Ligands for the nuclear receptor superfamily have at least two mechanisms of action: (a) classical transcriptional regulation of target genes (genomic mechanisms); and (b) non-genomic actions, which are initiated at the cell membrane, which could also impact transcription. Though transcriptional mechanisms are increasingly well understood, membrane-initiated actions of these ligands are incompletely understood. This has led to considerable debate over the physiological relevance of membrane-initiated actions of hormones versus genomic actions of hormones, with genomic actions predominating in the endocrine field. There is good evidence that the membrane-limited actions of hormones, particularly estrogens, involve the rapid activation of kinases and the release of calcium and that these are linked to physiologically relevant scenarios in the brain. We show evidence in this review, that membrane actions of estrogens, which activate these rapid signaling cascades, can also potentiate nuclear transcription in both the central nervous system and in non-neuronal cell lines. We present a theoretical scenario which can be used to understand this phenomenon. These signaling cascades may occur in parallel or in series but subsequently, converge at the modification of transcriptionally relevant molecules such as nuclear receptors and/or coactivators. In addition, other non-cognate hormones or neurotransmitters may also activate cascades to crosstalk with estrogen receptor-mediated transcription, though the relevance of this is less clear. The idea that coupling between membrane-initiated and genomic actions of hormones is a novel idea in neuroendocrinology and provides us with a unified view of hormone action in the central nervous system.

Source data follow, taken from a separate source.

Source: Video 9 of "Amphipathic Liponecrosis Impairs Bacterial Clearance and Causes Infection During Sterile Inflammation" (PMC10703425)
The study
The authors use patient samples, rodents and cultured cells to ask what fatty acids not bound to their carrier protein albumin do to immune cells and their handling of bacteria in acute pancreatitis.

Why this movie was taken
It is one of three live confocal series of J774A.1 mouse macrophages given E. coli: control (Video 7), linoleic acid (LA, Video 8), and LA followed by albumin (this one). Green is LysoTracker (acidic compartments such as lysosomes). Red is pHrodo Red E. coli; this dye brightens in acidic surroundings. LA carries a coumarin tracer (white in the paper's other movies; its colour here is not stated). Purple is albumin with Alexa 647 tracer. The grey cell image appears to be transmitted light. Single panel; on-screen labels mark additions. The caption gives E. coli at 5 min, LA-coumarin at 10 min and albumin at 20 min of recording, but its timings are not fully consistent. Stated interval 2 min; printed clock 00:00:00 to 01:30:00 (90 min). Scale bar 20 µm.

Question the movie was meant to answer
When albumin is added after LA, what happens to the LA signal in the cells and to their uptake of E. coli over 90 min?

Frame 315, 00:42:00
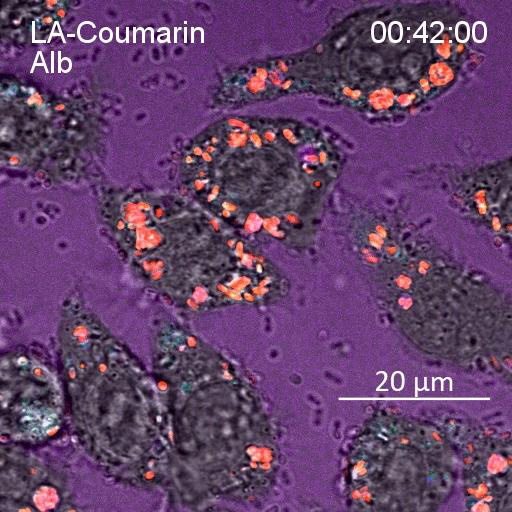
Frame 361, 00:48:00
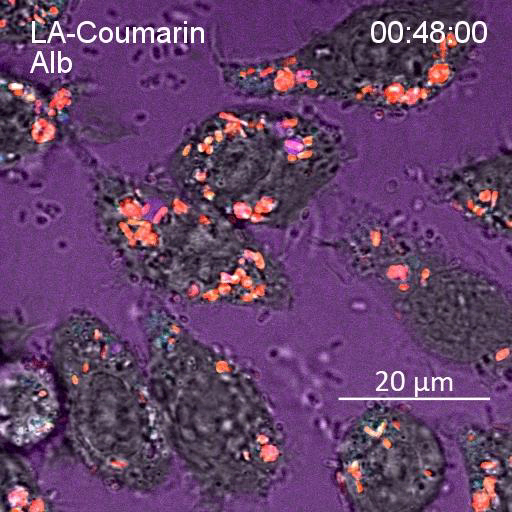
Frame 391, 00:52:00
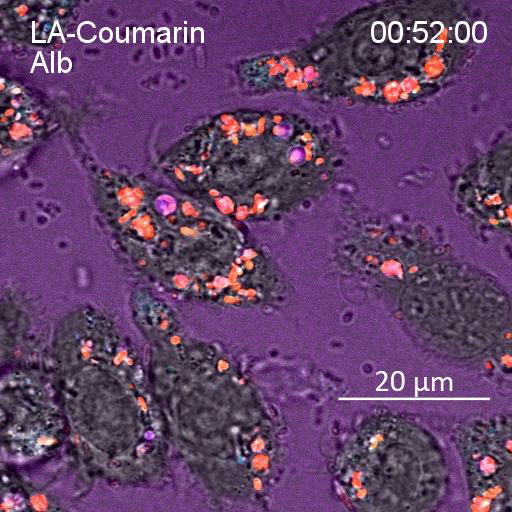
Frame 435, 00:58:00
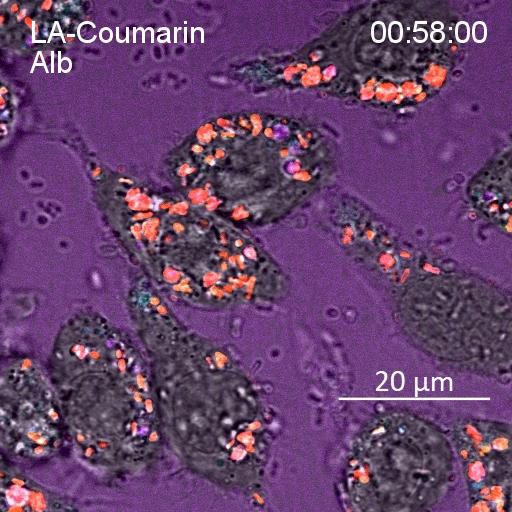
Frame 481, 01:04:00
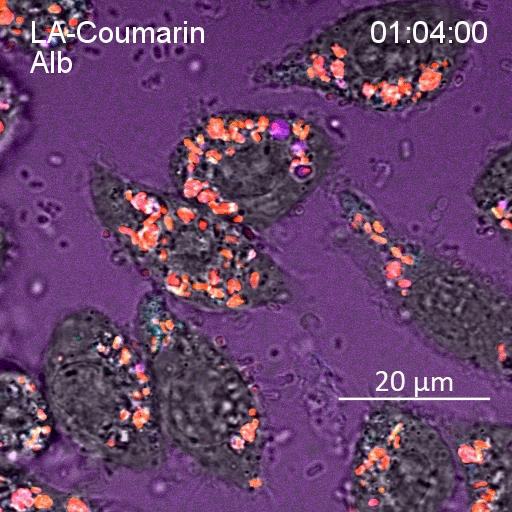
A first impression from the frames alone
One phagosome may compact and then become spacious again around its prey. Frames: an albumin-filled pocket shrinks and concentrates by 48 to 52 min, gains a bright border near 54 min, and from about 60 min a clear-bordered vacuole with a loose pHrodo-bright rod occupies about the same place and persists to at least 86 min. Position suggests one lineage, which the notes did not link. Inference: water and albumin leave first, then the lumen gains fluid or membrane while albumin signal falls. Re-swelling with undigested solute, or fusion with a fluid vesicle, would give a maintained spacious phagosome rather than steady shrinkage.

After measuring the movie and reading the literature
Bacteria-holding vacuole tightens; no later swelling is measured
In one macrophage, one albumin-filled vacuole holding bacteria tightens and later looks roomy, but its bright outline stays the same size while the bacterial and albumin signals inside step down, so swelling is not shown and a change of focus is still possible.

Three tests this claim needs cannot be run: a z-stack, a membrane marker, and drugs that block vacuole fluid transport. A fourth, whether the contents keep falling as digestion predicts, was run and came out against digestion. Everything below concerns 1 vacuole in 1 cell.

In the macrophage above the middle one, an albumin-filled pocket with E. coli rods appears at 34-36 min and can be followed in every distinct image to 90 min. No competing ring appears, so the first reader's link between early pocket and late rod-holding vacuole is probably right, within one optical plane.

The pocket tightens. Albumin diameter falls from 19-22 px at 36-40 min to 13-16.5 px at 48-56 min, and peak signal rises from about 70 to 105-124. The course is noisy because red rods overlap. Macropinosomes of macrophages are known to shrink and concentrate fluid marker in this way (PMC9203271).

The claimed second swelling is not found. From 52 to 58 min the bright rim has a mean radius of 10.19 px (4 images); from 60 to 90 min it is 10.03 +/- 0.28 px (16 images), and crops rescaled by 25% are correctly told apart. Earlier rims are hidden by bacteria and cannot be measured, and looser fits gave outliers.

What changes, between 56 and 60 min, is the contents. Red area falls from 149 to 79 px, red intensity by 32% and albumin by 35%, and the rim stands out more. The medium is steady and red pixels elsewhere in the cell keep their brightness, so bleaching or display gain does not explain it.

The cause is untested. If digestion continued, signals should fall further; from 60 to 90 min neither does (red rho 0.03, albumin rho -0.31), both rebound at 76-78 min, and they vary together (rho 0.51). That suits a small movement in depth or a turning rod. Against a pure focus effect, red area stays below its 52-56 min mean in 16 of 16 later images. I put a real content change inside a constant outline at about 50% and a depth or orientation change at about 37%.

The control and LA-only movies have no albumin tracer and cannot test the sequence. The source paper's text, Figure 3G-K and supplements give whole-cell signals only. What is left as new is one example of a known behaviour, with bacteria and albumin inside; spacious phagosomes made by fusion are known elsewhere (PMC5432432) but swelling is not shown here.

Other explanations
1) Local z-shift or turning of rod/vacuole at 56-60 min. For: red, albumin and rim contrast step together; red and albumin co-vary later (rho 0.51); they rebound at 76-78 min; peer rims come and go. Against: red area does not return to the 52-56 min mean (149 px) in 16 of 16 images (maximum 123); field sharpness flat at 9.8-10.5 over 52-62 min, though that cannot exclude movement of one vacuole. About 37%.
2) Real re-swelling by osmosis or fusion: predicts a growing rim; 10.19 then 10.03 px. An expansion before 52 min, hidden by red rods, is untested; albumin diameter does creep 12.3 to 16.5 px from f331 to f405, within shape noise. About 6%.
3) Two compartments: no competing ring seen, neighbour moves in step. About 5%.
4) Brief opening to the medium: near-wall albumin falls to about medium level (53 versus 62), but this process is stated to be starkly absent in J774 and no red off/on is seen. About 2%.

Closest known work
Nearest: PMC9203271 (opened by passages). Macrophage macropinosomes shrink to about 20% volume from 5 to 15 min while dextran signal rises about 50%. Same: shrinkage with concentration of a fluid marker. Differs: no bacterial cargo, no later phase. Left as new: only one example with bacteria and albumin inside, and a constant outline for about 38 min with a step in contents.
PMC5432432 (opened by passages): Rab20-driven fusion gives spacious M. tuberculosis phagosomes. Same: loose rod in roomy vacuole. Differs: enlargement, not measured here.
PMC9559593 (opened by passages): review of lysosome swelling and condensation; general mechanism of the first reader's idea.
PMC9163141 (opened by passages): phagolysosomes release soluble contents but keep particles; stated absent in J774.
PMC9630563 (not opened; abstract): ion channels in macropinosome resolution.

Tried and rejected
Progressive digestion: tested in a check and not supported (no trend 60-90 min, rebounds). My first draft preferred it; withdrawn. Looser ring fits locked to rod edges or neighbouring bacteria in some images; replaced by a check with size control. Medium albumin in a check came from a box that probably included cells; mask estimate is flat. The peer albumin comparison is weak: its automatic peak jumped to (308,112) at f421, possibly medium, so it is not used as proof. Peer rim radii range 6-11.5 px with wrong inner-edge fits, so no claim is made about peers. Ring search also hits text and clusters. f555 and f661 albumin sizes in a check are affected by a displaced patch and a touching neighbour. Splicing: images are held, none out of order was seen.

Membrane-initiated non-genomic signaling by estrogens in the hypothalamus: cross-talk with glucocorticoids with implications for behavior

The estrogen receptor and glucocorticoid receptor are members of the nuclear receptor superfamily that can signal using both non-genomic and genomic transcriptional modes. Though genomic modes of signaling have been well characterized and several behaviors attributed to this signaling mechanism, the physiological significance of non-genomic modes of signaling has not been well understood. This has partly been due to the controversy regarding the identity of the membrane ER (mER) or membrane GR (mGR) that may mediate rapid, non-genomic signaling and the downstream signaling cascades that may result as a consequence of steroid ligands binding the mER or the mGR. Both estrogens and glucocorticoids exert a number of actions on the hypothalamus, including feedback. This review focuses on the various candidates for the mER or mGR in the hypothalamus and the contribution of non-genomic signaling to classical hypothalamically driven behaviors and changes in neuronal morphology. It also attempts to categorize some of the possible functions of non-genomic signaling at both the cellular level and at the organismal level that are relevant for behavior, including some behaviors that are regulated by both estrogens and glucocorticoids in a potentially synergistic manner. Lastly, it attempts to show that steroid signaling via non-genomic modes may provide the organism with rapid behavioral responses to stimuli.